--- START ---
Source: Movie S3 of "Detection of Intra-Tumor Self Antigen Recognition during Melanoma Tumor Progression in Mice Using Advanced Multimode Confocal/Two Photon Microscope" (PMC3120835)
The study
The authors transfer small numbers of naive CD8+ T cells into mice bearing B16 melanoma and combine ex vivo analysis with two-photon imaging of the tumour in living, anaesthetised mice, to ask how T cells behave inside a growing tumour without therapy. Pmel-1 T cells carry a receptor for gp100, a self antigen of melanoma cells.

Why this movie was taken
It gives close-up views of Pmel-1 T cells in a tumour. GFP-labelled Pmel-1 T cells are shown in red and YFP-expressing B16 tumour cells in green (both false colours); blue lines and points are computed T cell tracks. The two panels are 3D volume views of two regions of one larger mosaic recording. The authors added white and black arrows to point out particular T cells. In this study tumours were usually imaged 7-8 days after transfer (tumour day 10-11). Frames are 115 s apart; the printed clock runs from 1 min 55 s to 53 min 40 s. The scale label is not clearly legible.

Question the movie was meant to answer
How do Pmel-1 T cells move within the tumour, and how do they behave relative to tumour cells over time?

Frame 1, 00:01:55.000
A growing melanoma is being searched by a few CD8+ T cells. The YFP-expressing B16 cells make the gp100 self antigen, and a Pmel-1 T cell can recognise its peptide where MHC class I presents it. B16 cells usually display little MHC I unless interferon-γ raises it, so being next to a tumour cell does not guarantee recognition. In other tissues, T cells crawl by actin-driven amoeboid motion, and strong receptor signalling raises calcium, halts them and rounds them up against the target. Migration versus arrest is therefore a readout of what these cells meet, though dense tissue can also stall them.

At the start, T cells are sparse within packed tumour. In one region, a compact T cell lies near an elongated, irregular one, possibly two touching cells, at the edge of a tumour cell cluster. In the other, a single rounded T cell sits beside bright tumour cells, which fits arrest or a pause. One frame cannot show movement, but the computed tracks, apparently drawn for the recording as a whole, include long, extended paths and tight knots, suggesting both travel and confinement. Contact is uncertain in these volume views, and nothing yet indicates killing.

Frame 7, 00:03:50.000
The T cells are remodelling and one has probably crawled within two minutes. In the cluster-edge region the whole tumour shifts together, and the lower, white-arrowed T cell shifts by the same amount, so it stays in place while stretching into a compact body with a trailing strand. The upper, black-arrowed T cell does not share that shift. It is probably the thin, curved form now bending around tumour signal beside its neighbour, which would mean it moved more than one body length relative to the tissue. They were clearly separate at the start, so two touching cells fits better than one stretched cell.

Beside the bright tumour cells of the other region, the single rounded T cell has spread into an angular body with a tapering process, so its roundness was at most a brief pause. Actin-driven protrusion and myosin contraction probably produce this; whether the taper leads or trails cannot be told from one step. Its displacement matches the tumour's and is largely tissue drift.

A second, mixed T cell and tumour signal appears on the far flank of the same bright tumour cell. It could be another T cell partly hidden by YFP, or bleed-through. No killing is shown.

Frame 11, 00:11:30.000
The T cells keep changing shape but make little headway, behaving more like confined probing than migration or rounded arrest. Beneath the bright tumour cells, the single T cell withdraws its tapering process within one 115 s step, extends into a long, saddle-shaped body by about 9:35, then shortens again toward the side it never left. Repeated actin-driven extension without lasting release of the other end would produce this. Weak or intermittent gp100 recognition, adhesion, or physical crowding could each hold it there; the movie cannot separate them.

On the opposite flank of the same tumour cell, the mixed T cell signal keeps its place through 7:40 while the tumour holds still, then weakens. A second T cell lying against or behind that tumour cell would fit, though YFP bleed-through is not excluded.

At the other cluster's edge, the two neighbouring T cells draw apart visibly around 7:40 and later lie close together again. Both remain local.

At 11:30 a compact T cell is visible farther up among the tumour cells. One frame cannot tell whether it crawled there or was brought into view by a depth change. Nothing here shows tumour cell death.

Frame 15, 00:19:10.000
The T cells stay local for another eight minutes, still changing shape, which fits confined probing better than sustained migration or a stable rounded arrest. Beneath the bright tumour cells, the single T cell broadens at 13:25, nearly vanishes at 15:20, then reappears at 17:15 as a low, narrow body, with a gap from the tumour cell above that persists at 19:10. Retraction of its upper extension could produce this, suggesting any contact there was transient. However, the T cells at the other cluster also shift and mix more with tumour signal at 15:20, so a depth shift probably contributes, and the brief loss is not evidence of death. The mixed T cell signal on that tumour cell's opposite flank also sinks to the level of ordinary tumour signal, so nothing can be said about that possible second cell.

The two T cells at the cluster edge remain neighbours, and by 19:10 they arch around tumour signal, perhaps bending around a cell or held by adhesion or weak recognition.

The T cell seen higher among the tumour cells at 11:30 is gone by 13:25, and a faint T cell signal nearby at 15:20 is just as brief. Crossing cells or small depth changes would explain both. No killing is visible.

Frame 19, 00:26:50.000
--- END ---
--- START ---
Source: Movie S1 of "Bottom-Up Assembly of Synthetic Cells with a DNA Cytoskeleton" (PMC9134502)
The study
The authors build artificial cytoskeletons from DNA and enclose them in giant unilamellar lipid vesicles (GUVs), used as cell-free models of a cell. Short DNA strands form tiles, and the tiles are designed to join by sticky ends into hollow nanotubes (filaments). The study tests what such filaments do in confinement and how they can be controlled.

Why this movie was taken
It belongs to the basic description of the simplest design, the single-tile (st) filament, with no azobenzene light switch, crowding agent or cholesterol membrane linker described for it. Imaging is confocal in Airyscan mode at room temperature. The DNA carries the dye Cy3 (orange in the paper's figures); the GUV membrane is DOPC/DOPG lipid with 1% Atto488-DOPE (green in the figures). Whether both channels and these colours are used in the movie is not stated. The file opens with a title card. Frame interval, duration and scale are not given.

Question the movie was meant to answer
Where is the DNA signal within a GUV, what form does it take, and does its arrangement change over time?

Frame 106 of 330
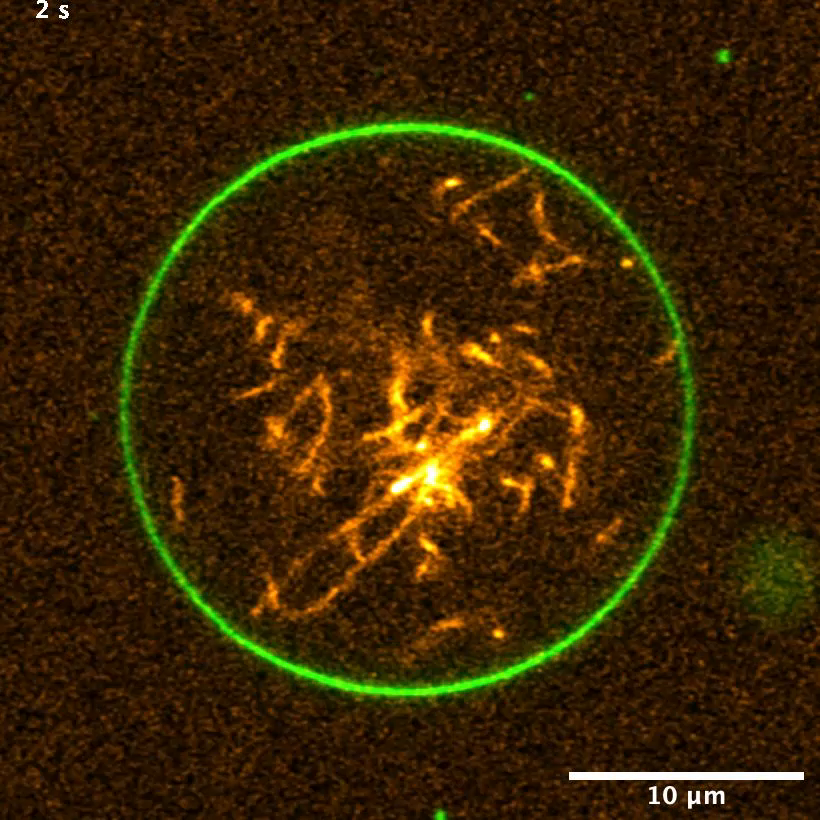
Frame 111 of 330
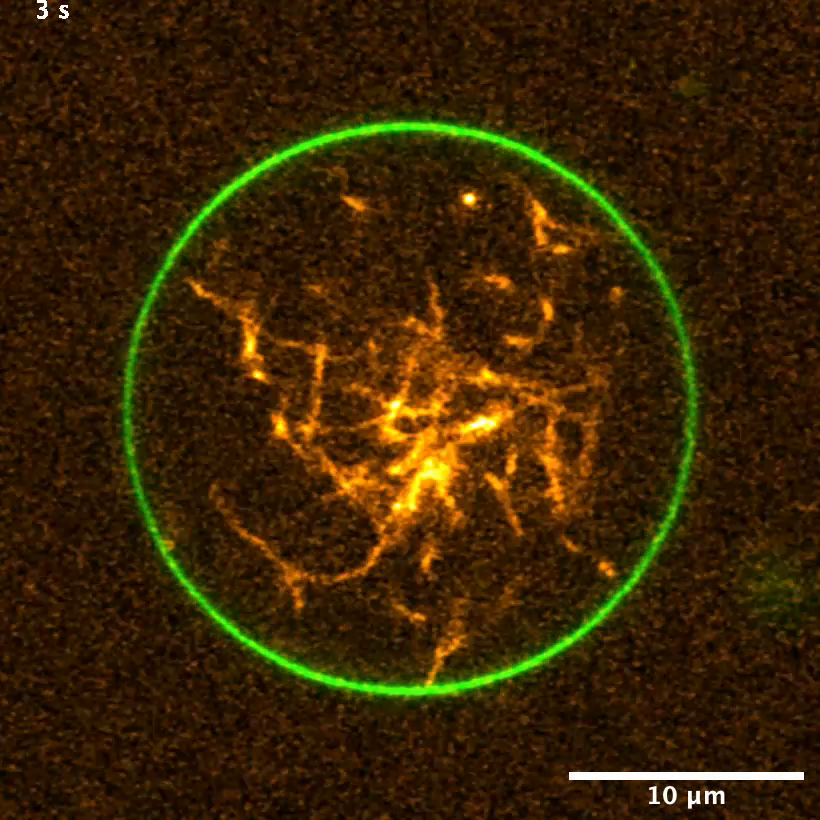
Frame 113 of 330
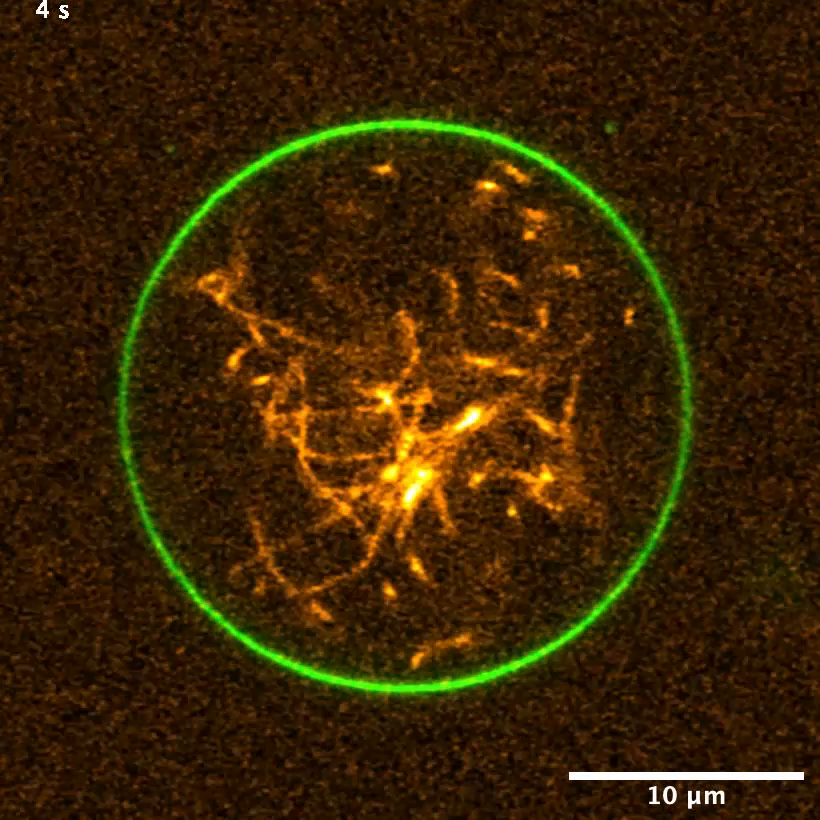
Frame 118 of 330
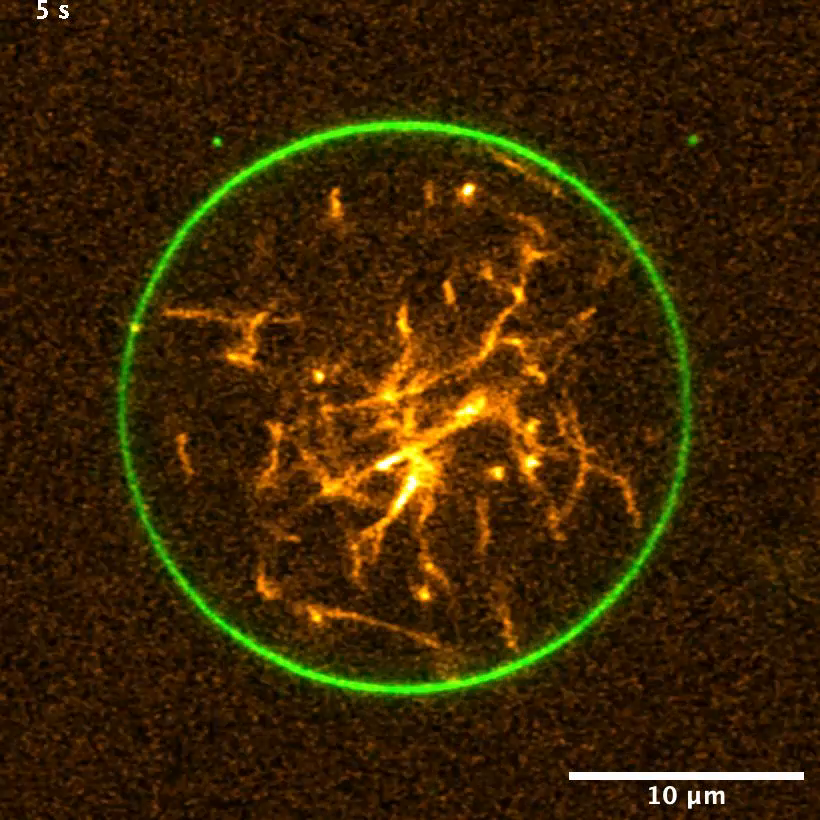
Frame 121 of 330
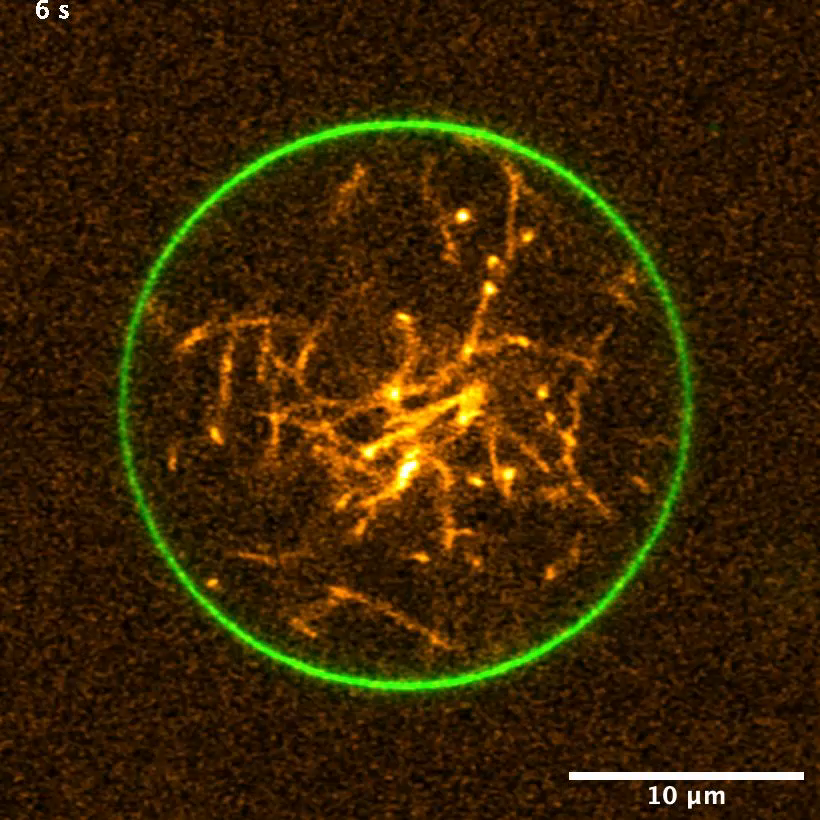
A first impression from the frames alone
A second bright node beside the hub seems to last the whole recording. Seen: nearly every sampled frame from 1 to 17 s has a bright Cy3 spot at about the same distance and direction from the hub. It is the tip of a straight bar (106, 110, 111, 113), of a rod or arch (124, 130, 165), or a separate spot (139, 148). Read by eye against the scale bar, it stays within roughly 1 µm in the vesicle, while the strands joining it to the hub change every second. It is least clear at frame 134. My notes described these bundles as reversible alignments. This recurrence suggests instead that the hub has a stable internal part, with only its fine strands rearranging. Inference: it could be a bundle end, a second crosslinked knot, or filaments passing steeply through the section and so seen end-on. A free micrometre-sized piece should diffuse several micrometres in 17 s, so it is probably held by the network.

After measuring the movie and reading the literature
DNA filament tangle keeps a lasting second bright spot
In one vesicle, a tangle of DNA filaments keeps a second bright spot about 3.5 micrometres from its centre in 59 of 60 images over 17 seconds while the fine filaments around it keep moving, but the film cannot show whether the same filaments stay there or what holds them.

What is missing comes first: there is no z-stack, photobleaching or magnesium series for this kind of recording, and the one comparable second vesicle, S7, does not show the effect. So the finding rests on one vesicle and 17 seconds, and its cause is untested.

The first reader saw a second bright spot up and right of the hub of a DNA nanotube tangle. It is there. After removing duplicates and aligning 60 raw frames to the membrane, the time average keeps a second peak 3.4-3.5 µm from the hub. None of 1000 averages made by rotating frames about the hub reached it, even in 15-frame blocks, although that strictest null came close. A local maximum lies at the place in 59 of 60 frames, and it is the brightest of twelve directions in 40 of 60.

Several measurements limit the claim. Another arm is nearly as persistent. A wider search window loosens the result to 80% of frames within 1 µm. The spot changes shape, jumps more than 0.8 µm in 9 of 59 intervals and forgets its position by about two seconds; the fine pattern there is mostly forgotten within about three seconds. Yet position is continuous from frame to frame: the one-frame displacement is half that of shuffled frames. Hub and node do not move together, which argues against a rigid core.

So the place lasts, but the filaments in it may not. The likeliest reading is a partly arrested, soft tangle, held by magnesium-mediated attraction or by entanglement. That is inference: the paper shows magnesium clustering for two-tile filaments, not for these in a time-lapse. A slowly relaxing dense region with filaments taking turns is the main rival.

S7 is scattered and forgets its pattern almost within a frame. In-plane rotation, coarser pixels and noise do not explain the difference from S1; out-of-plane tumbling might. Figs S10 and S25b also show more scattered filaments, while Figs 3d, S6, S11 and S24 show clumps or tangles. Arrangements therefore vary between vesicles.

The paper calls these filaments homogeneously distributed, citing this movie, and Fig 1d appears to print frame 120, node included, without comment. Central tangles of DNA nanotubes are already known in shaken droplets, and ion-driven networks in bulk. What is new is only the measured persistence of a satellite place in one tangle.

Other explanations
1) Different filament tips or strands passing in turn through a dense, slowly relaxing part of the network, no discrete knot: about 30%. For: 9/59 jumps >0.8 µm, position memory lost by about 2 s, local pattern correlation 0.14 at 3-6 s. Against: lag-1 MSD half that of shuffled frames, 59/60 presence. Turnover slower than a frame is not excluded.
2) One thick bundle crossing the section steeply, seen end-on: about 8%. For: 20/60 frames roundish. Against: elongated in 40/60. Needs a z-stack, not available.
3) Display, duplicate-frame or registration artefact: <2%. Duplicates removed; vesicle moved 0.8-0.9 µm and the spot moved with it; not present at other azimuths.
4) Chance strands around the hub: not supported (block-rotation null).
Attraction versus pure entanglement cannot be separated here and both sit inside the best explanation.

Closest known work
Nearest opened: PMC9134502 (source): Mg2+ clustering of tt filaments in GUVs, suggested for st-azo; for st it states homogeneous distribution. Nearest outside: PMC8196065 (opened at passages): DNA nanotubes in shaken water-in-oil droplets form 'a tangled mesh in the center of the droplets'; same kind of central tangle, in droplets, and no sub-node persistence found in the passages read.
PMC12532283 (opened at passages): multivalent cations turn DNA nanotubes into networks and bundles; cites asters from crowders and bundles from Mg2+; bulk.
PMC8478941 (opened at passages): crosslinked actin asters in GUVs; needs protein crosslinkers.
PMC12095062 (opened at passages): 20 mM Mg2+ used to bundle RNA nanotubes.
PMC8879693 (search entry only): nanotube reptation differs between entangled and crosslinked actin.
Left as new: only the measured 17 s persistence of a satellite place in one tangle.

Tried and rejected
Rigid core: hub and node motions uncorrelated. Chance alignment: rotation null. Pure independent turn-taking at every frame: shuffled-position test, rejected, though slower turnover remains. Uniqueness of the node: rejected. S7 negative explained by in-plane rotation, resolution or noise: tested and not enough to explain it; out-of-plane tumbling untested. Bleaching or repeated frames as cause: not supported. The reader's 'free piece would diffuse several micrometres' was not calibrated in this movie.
--- END ---
§ **Problem**: Only lines that include "lipid" belong in the answer; copy all of them from the listing.

§ **Response to this task**:
The authors build artificial cytoskeletons from DNA and enclose them in giant unilamellar lipid vesicles (GUVs), used as cell-free models of a cell. Short DNA strands form tiles, and the tiles are designed to join by sticky ends into hollow nanotubes (filaments). The study tests what such filaments do in confinement and how they can be controlled.
It belongs to the basic description of the simplest design, the single-tile (st) filament, with no azobenzene light switch, crowding agent or cholesterol membrane linker described for it. Imaging is confocal in Airyscan mode at room temperature. The DNA carries the dye Cy3 (orange in the paper's figures); the GUV membrane is DOPC/DOPG lipid with 1% Atto488-DOPE (green in the figures). Whether both channels and these colours are used in the movie is not stated. The file opens with a title card. Frame interval, duration and scale are not given.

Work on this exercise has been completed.